___ Records
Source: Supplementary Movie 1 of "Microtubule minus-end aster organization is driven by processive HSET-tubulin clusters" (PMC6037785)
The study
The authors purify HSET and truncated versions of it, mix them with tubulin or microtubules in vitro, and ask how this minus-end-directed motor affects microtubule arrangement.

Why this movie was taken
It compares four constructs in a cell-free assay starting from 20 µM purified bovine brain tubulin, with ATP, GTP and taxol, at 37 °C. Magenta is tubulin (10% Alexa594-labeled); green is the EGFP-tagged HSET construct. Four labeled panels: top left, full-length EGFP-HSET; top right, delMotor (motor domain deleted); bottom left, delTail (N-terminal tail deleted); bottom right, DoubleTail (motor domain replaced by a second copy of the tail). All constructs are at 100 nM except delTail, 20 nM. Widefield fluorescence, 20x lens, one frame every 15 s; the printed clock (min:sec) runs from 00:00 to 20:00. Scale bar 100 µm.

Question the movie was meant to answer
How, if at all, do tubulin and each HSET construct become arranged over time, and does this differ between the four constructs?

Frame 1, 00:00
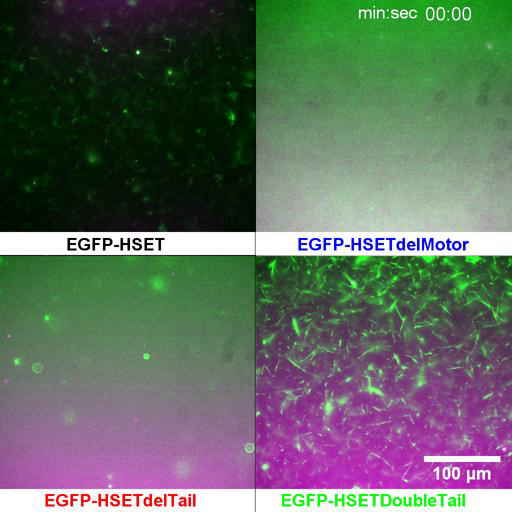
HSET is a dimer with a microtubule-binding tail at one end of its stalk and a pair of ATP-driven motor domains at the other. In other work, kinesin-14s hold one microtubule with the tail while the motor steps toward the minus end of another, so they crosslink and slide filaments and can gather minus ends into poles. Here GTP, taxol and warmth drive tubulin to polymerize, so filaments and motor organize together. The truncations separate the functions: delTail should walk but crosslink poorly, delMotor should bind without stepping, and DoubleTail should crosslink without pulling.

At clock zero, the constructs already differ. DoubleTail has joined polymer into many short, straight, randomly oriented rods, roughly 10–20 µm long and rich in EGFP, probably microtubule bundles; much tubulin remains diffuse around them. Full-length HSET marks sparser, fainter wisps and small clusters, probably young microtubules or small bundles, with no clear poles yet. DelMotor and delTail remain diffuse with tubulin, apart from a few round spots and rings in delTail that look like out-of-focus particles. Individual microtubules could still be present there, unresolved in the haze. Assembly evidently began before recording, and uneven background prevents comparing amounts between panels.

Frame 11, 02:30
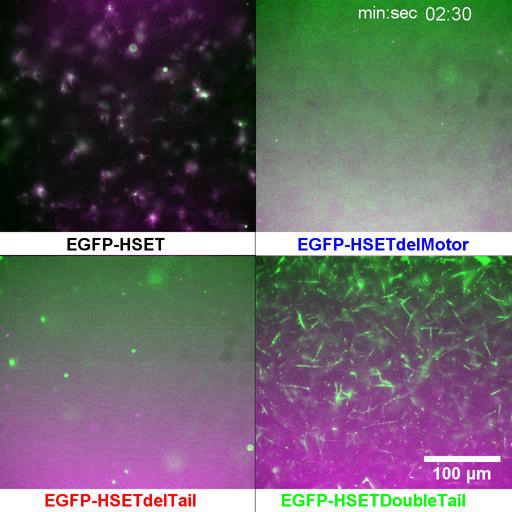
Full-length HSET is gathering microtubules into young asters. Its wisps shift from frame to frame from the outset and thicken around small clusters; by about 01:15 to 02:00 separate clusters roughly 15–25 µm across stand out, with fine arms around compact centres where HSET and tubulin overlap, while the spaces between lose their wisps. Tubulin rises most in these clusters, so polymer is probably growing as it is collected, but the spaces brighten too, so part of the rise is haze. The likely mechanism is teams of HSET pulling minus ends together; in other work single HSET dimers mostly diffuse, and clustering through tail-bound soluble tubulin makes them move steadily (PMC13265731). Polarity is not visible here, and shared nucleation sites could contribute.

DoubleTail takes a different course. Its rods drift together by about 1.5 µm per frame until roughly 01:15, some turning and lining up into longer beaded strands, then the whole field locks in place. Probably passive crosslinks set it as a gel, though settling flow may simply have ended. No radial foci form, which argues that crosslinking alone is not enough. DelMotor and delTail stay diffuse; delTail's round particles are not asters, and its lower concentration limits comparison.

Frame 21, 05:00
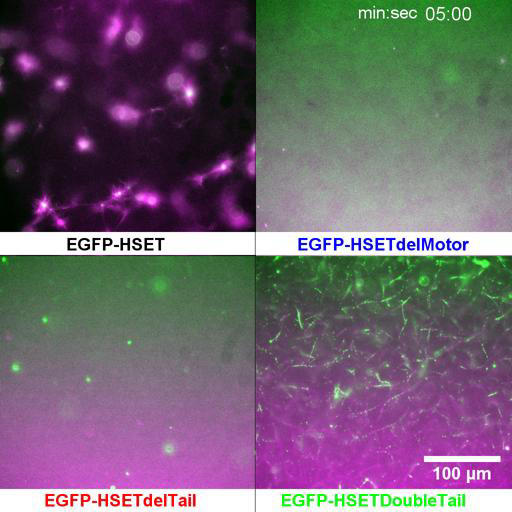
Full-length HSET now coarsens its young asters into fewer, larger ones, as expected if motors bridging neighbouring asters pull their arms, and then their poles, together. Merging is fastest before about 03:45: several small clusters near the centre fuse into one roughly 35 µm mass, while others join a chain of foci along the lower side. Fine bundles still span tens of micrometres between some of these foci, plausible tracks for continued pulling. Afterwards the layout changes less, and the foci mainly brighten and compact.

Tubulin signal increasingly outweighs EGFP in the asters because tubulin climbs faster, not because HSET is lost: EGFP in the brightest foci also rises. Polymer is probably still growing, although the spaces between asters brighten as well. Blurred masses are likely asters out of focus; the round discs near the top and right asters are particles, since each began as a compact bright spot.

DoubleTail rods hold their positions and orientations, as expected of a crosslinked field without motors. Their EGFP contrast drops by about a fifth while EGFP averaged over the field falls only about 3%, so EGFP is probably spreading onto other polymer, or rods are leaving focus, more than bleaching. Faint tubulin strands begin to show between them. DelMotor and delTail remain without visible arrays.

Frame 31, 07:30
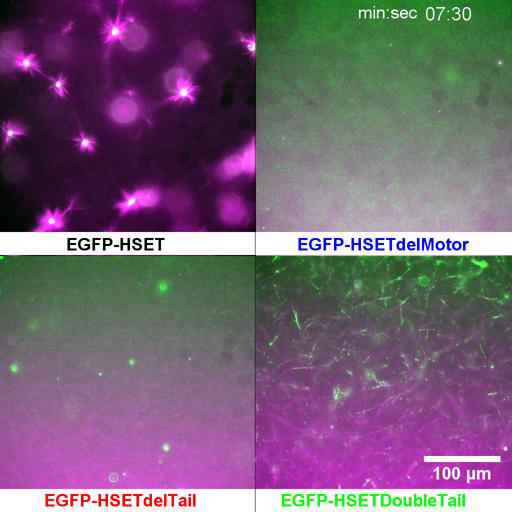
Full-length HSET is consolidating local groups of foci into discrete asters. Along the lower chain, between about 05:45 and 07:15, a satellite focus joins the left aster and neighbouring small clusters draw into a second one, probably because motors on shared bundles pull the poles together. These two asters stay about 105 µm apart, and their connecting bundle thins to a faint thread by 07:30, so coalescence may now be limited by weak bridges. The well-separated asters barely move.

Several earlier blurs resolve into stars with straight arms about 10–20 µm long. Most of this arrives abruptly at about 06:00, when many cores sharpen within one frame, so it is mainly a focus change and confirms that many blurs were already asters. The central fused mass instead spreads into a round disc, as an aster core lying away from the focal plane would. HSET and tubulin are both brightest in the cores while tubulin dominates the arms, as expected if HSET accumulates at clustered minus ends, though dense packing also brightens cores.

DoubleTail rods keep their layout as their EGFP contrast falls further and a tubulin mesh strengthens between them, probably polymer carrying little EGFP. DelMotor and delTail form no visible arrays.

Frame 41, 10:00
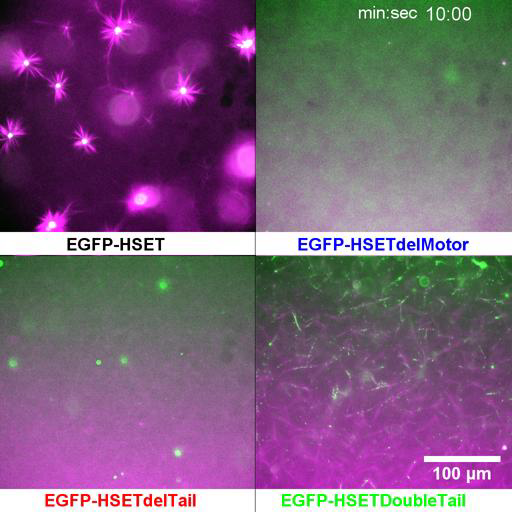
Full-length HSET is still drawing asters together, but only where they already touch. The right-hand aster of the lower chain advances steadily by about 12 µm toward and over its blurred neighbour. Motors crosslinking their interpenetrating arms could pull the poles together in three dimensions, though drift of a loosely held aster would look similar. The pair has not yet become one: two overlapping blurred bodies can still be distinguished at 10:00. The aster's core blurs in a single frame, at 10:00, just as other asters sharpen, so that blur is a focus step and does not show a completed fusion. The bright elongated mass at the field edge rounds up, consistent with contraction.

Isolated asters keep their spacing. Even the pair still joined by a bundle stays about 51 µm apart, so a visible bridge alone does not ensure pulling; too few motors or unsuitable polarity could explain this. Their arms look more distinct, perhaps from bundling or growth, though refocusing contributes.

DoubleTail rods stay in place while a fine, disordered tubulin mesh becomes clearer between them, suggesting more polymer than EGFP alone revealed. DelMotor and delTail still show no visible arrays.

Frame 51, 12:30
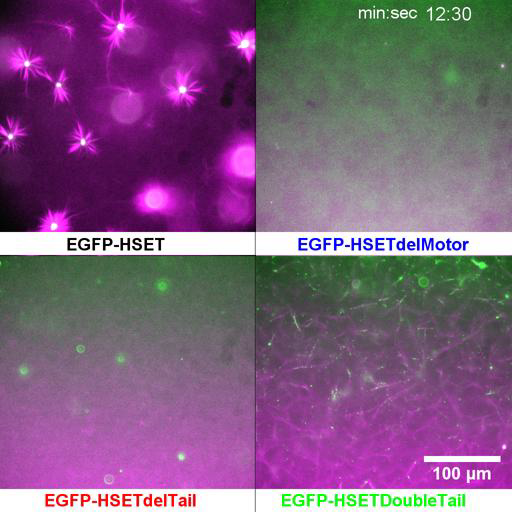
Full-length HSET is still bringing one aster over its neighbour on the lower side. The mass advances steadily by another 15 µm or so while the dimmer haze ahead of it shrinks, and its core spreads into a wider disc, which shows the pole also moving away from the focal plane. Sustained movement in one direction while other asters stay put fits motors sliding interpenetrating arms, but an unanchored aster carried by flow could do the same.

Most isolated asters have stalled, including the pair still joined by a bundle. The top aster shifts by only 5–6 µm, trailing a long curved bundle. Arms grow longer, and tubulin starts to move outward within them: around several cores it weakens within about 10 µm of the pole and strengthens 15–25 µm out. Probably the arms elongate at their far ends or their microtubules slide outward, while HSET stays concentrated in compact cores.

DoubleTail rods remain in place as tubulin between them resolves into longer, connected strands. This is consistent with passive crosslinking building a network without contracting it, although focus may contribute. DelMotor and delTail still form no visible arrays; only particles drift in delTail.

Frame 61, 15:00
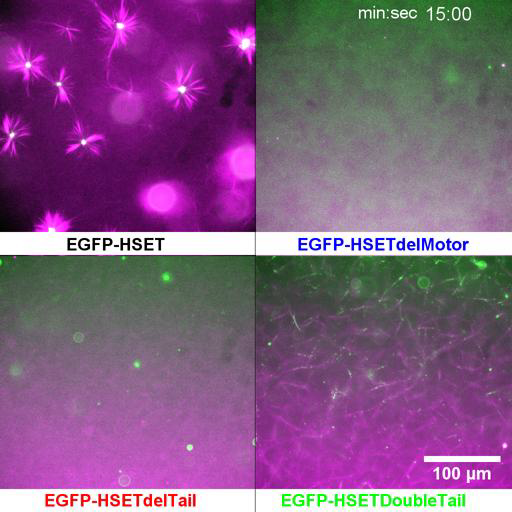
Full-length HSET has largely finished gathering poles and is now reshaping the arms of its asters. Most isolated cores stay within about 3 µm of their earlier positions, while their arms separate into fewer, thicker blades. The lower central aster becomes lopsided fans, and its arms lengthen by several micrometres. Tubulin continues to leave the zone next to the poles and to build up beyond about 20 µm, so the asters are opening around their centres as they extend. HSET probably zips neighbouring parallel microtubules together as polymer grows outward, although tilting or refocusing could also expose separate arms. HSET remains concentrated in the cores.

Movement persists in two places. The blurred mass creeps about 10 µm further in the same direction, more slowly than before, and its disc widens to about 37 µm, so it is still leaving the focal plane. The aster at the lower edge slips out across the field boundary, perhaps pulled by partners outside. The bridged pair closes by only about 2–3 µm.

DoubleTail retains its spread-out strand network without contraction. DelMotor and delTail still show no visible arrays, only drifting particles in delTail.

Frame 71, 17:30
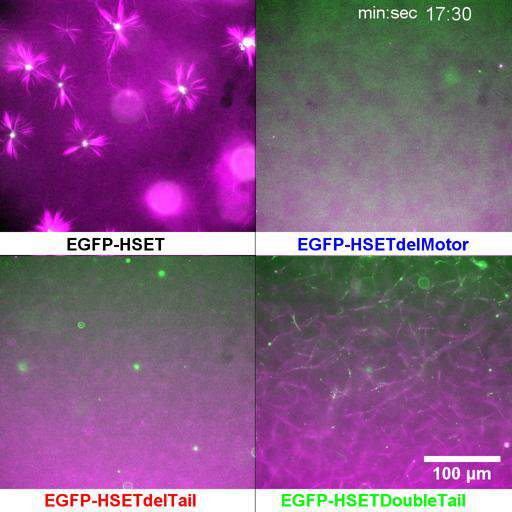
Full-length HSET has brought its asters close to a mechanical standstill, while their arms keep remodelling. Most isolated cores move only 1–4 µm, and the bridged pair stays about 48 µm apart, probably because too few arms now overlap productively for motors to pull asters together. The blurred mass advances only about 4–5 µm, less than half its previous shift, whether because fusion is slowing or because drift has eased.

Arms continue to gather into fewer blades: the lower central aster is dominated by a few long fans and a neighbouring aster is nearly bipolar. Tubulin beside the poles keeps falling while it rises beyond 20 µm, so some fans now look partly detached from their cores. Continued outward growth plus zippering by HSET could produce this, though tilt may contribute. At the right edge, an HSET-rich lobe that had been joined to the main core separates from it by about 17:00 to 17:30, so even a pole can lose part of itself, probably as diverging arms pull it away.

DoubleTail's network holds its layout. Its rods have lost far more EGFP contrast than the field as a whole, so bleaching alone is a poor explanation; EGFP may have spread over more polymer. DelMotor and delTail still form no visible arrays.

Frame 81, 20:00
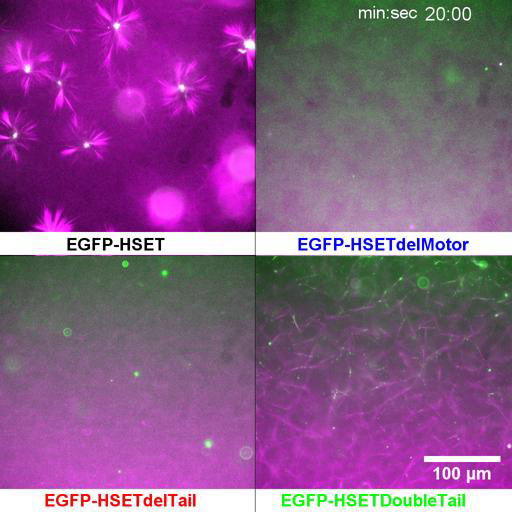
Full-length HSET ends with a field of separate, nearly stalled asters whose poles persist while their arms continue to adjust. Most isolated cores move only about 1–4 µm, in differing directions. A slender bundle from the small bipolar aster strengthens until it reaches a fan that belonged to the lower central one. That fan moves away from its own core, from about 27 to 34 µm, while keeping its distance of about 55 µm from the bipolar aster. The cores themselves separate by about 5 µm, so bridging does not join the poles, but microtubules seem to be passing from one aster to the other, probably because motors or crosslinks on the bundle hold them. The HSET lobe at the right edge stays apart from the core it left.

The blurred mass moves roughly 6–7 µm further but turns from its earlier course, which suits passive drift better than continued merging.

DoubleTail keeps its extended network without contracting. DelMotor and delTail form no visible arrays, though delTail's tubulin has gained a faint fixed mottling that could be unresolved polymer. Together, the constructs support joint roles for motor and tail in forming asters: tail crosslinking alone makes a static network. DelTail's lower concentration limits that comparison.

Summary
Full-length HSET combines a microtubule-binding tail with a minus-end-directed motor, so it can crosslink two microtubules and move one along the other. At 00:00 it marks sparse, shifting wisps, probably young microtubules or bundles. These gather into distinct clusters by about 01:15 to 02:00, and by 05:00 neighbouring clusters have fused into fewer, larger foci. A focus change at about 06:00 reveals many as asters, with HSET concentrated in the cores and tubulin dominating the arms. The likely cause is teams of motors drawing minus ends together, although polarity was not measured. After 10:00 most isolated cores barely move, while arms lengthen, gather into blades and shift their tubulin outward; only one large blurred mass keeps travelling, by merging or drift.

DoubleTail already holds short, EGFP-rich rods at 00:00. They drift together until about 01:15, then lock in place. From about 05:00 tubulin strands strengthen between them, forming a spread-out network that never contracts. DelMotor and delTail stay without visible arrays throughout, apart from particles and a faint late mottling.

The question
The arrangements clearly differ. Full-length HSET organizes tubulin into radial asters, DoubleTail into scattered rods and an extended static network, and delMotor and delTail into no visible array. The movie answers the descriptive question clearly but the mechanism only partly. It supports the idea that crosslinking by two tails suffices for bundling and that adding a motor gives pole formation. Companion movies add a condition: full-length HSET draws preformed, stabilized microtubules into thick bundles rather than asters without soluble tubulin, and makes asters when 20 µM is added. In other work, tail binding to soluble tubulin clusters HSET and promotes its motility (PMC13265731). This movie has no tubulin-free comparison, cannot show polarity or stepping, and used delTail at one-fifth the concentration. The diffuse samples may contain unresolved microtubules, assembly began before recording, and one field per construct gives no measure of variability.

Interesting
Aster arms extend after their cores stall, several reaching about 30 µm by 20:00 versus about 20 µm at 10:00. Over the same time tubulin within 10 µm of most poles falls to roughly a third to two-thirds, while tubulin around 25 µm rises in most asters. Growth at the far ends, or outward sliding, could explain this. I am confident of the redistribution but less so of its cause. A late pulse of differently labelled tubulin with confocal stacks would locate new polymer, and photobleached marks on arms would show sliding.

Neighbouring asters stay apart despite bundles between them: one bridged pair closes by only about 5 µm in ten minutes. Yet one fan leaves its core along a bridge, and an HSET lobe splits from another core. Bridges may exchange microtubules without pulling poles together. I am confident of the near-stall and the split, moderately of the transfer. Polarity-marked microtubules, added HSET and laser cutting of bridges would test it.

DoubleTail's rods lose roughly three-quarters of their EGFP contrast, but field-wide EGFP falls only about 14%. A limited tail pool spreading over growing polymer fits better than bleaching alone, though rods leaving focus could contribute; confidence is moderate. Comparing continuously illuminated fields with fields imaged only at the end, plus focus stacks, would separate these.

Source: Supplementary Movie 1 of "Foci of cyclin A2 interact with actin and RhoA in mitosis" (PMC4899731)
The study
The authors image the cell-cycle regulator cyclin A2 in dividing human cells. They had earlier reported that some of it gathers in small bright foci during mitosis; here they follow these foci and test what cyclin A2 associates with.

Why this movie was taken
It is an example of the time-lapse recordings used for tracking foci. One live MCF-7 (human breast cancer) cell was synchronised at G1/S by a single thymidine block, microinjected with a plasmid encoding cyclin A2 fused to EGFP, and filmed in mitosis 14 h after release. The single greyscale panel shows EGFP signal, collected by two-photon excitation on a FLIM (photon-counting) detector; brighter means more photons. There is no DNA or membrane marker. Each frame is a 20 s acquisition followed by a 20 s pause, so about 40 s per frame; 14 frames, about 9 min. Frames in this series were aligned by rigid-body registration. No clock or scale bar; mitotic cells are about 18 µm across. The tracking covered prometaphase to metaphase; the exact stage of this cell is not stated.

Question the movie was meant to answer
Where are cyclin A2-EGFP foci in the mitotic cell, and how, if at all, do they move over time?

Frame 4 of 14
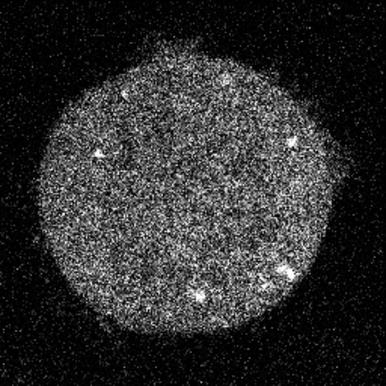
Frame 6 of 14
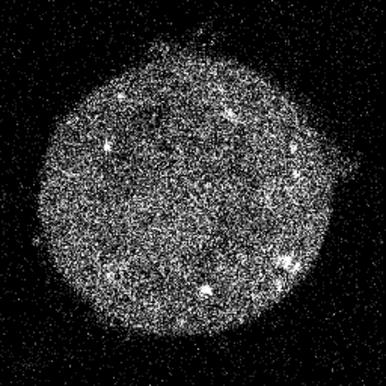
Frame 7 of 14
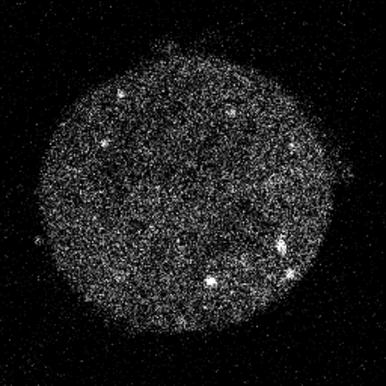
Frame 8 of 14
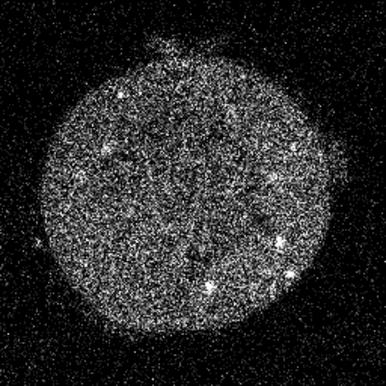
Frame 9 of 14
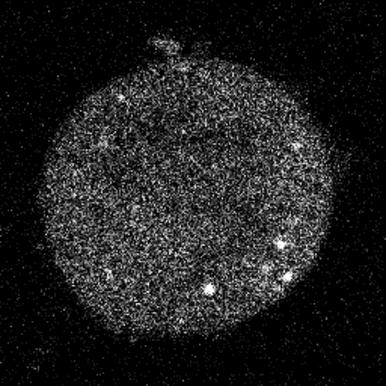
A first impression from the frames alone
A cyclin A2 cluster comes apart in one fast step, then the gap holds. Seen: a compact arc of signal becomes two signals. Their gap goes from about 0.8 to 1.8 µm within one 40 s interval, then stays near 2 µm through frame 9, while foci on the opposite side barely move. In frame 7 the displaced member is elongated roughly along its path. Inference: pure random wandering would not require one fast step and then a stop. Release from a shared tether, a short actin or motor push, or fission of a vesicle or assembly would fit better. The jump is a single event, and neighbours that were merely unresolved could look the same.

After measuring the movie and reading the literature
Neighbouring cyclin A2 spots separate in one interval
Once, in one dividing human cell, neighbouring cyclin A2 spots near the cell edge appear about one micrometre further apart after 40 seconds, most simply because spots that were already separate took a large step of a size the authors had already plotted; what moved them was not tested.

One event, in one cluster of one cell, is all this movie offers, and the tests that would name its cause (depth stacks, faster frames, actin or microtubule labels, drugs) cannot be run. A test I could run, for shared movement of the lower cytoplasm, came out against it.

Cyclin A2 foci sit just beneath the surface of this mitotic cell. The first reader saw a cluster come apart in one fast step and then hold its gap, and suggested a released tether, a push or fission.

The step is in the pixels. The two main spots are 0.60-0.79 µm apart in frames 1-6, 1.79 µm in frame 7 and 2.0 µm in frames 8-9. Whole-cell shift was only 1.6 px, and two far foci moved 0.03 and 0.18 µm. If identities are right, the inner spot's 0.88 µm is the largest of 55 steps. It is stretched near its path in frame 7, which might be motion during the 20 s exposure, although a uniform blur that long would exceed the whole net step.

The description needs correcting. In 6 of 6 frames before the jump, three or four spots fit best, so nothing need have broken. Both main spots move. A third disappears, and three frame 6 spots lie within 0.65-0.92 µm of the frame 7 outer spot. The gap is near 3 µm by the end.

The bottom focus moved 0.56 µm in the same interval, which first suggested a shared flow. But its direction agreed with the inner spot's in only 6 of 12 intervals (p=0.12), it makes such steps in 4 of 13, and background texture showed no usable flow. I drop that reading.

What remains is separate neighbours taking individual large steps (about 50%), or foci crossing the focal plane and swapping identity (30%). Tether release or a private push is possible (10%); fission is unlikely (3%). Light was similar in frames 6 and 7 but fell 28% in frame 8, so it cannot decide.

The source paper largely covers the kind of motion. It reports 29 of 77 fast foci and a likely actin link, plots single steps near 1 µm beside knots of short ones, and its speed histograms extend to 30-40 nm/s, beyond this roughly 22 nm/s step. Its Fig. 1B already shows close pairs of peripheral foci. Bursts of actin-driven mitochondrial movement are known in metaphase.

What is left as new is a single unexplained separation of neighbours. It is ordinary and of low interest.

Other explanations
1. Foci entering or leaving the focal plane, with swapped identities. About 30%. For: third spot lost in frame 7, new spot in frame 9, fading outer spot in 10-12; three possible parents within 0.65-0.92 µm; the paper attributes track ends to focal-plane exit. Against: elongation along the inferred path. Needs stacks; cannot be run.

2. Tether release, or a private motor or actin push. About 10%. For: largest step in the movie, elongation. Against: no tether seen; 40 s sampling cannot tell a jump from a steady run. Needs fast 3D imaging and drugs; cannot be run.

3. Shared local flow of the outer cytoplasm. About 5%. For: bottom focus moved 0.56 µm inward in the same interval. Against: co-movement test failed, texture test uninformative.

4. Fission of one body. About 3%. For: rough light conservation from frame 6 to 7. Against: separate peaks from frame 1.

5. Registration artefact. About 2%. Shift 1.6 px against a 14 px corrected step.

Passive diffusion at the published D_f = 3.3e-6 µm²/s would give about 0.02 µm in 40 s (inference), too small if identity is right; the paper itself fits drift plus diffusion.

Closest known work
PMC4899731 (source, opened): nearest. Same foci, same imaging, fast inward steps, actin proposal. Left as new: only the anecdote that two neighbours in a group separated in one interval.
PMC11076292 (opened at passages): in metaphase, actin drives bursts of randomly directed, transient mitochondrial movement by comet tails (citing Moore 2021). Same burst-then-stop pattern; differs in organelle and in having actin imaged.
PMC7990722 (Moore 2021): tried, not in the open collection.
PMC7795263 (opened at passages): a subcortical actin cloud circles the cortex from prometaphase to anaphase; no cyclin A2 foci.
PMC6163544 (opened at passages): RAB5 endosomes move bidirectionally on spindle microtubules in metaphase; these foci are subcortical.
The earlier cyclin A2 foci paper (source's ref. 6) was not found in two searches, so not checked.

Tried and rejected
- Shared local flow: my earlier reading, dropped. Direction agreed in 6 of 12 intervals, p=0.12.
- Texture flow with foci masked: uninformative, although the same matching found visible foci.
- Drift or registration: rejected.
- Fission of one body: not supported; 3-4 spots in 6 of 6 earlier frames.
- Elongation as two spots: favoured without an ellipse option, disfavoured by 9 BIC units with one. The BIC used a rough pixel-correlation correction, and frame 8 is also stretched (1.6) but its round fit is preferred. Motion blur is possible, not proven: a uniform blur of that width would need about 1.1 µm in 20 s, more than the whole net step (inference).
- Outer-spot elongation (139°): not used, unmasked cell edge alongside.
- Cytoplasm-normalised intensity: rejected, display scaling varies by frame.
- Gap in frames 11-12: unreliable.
______
What is expected: Scan the entries above for the word "Supplementary". Report the lines that hold it.

Solution for this exercise:
Source: Supplementary Movie 1 of "Microtubule minus-end aster organization is driven by processive HSET-tubulin clusters" (PMC6037785)
Source: Supplementary Movie 1 of "Foci of cyclin A2 interact with actin and RhoA in mitosis" (PMC4899731)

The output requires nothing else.